Um dieser Frage nachzugehen und damit den Geteilten Himmel für die Gegenwart neu zu entdecken, brauchte Sebastian Hartmann nur (schwer genug!) eine Formzu finden, die dieser Gegenwart und dem Theater angemessen ist. Doch Hartmann fehlt es nicht nur an einer Frage, auch von Form ist nichts zu sehen. Von Theater umso mehr, besser dem, was der Regisseur, ein guter Beobachter anderer Arbeiten am selben Haus, dafür hält. Zum Beweis, dass er aufgepasst hat, bedient er sich ungeniert und mit erschreckender, weil ungebrochener Naivität aus dem großen, bunten Kasten, der das Theater für ihn zu sein scheint.

Darin erweisen sich er und sein Dramaturg, von dem die Textvorlage stammt, der Gegenwart sogar voraus. So sinnfrei ist wohl selten zuvor ein Text "dekonstruiert", was in diesem Falle meint, jeder Kohärenz beraubt worden. Selten zuvor ist das anti-bürgerliche Schauspiel so gründlich missverstanden worden, was in diesem Falle meint: wurde so unablässig gebrüllt, gerannt, gehampelt.

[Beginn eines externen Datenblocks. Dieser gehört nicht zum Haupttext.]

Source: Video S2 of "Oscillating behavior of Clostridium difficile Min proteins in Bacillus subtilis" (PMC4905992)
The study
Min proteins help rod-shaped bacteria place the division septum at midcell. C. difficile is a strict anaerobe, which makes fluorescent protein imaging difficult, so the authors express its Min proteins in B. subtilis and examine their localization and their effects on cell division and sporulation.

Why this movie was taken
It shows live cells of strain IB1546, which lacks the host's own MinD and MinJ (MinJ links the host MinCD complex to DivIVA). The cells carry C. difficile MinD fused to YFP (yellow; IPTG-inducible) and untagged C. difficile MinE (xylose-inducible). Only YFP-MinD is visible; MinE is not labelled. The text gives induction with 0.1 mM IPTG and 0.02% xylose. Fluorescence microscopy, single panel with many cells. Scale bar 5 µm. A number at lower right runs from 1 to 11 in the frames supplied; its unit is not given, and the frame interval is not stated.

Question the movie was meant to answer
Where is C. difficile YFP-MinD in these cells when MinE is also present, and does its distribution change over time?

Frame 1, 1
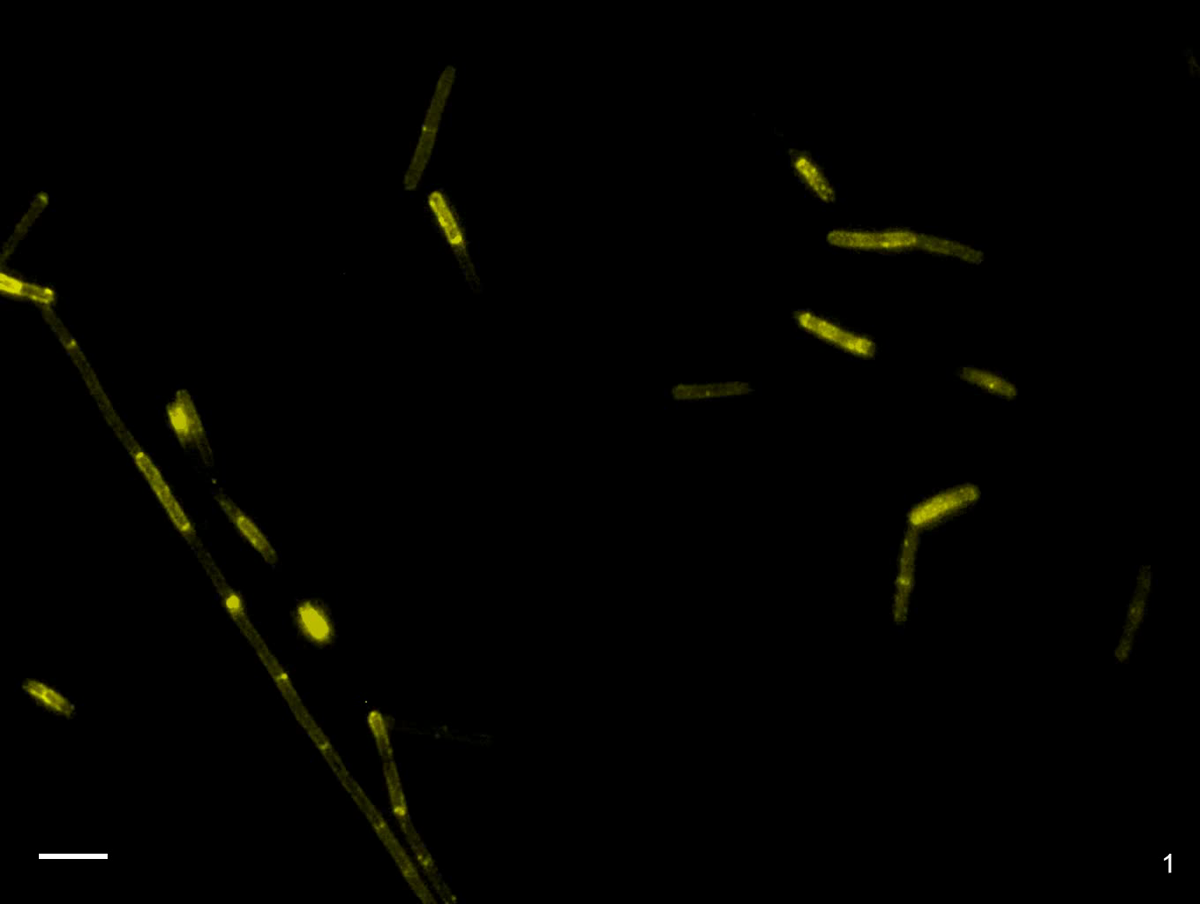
MinD is an ATPase that, in its ATP-bound form, dimerises and sits on the inner face of the membrane, where it recruits MinC to block FtsZ assembly away from midcell. In E. coli, MinE triggers MinD's ATP hydrolysis and release, and cycles of release and rebinding sweep MinD from pole to pole. B. subtilis has no MinE; its MinJ instead links MinD to DivIVA, so MinD can still exchange but marks poles and septa without oscillating. These cells lack host MinD and MinJ, so the movie tests whether C. difficile MinE can set C. difficile MinD moving without that link.

At the start, YFP-MinD is at least partly membrane-bound: several cells show bright edges around a dimmer interior, with extra signal at some poles and in bands or spots across the long chain, probably at septa, where two membranes lie back to back. A very bright, roughly 1 µm body in the chain may be a minicell, the product of misplaced division, or a dense MinD cluster. Beside the long chain, MinD also forms dense patches up to about 3 µm long, lying in a line with dark gaps between them. They could be separate cells, or MinD zones in a longer filament whose other stretches are nearly empty. Some cells are bright at one end only, as an oscillation snapshot would be, but a single frame cannot separate that from fixed asymmetry.

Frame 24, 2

Doch wo Frank Castorf es versteht, aus brachial Zerlegtem, aus stimmlichen und körperlichen Exaltationen Neues, so noch nicht Gesehenes zu konstruieren, erschöpft sich Hartmanns "Kunst" im geistlosen Plagiat. Und wo Haußmann die Zeiten ineinander fließen lässt, bis Gegenwart und Vergangenheit verschmelzen und Zukunft denkbar wird, springt Hartmann durch die Zeiten, um nirgendwo zu landen. Seine Inszenierung kennt weder Zeit noch Ort - und darin ist sie immer schon veraltet und deplatziert.

Das alles wäre nur ärgerlich und damit nicht der Rede wert, geschähe es nicht mit der Haltung der Arroganz. Zum einen den Figuren gegenüber, von denen außer Naivität nichts übrig bleibt, woran leider - zweitens - auch die Schauspieler nichts zu ändern vermögen.

Zum dritten richtet sich diese Arroganz gegen das Publikum, wofür das Zitat dienen mag, das bereits mehrfach anklang: "Auf einer kriegsgefährdeten Erde ... kämpfen Rita und Manfred damals wie heute unter Einsatz ihres Lebens." Sowenig die Inszenierung vom Leben weiß, sowenig auch von dessen Gefährdungen - gleich unter welchem Himmel. Dass sie anderes nicht nur behauptet, sondern zugleich in Anspruch nimmt, es für alle zu tun, macht sie unerträglich.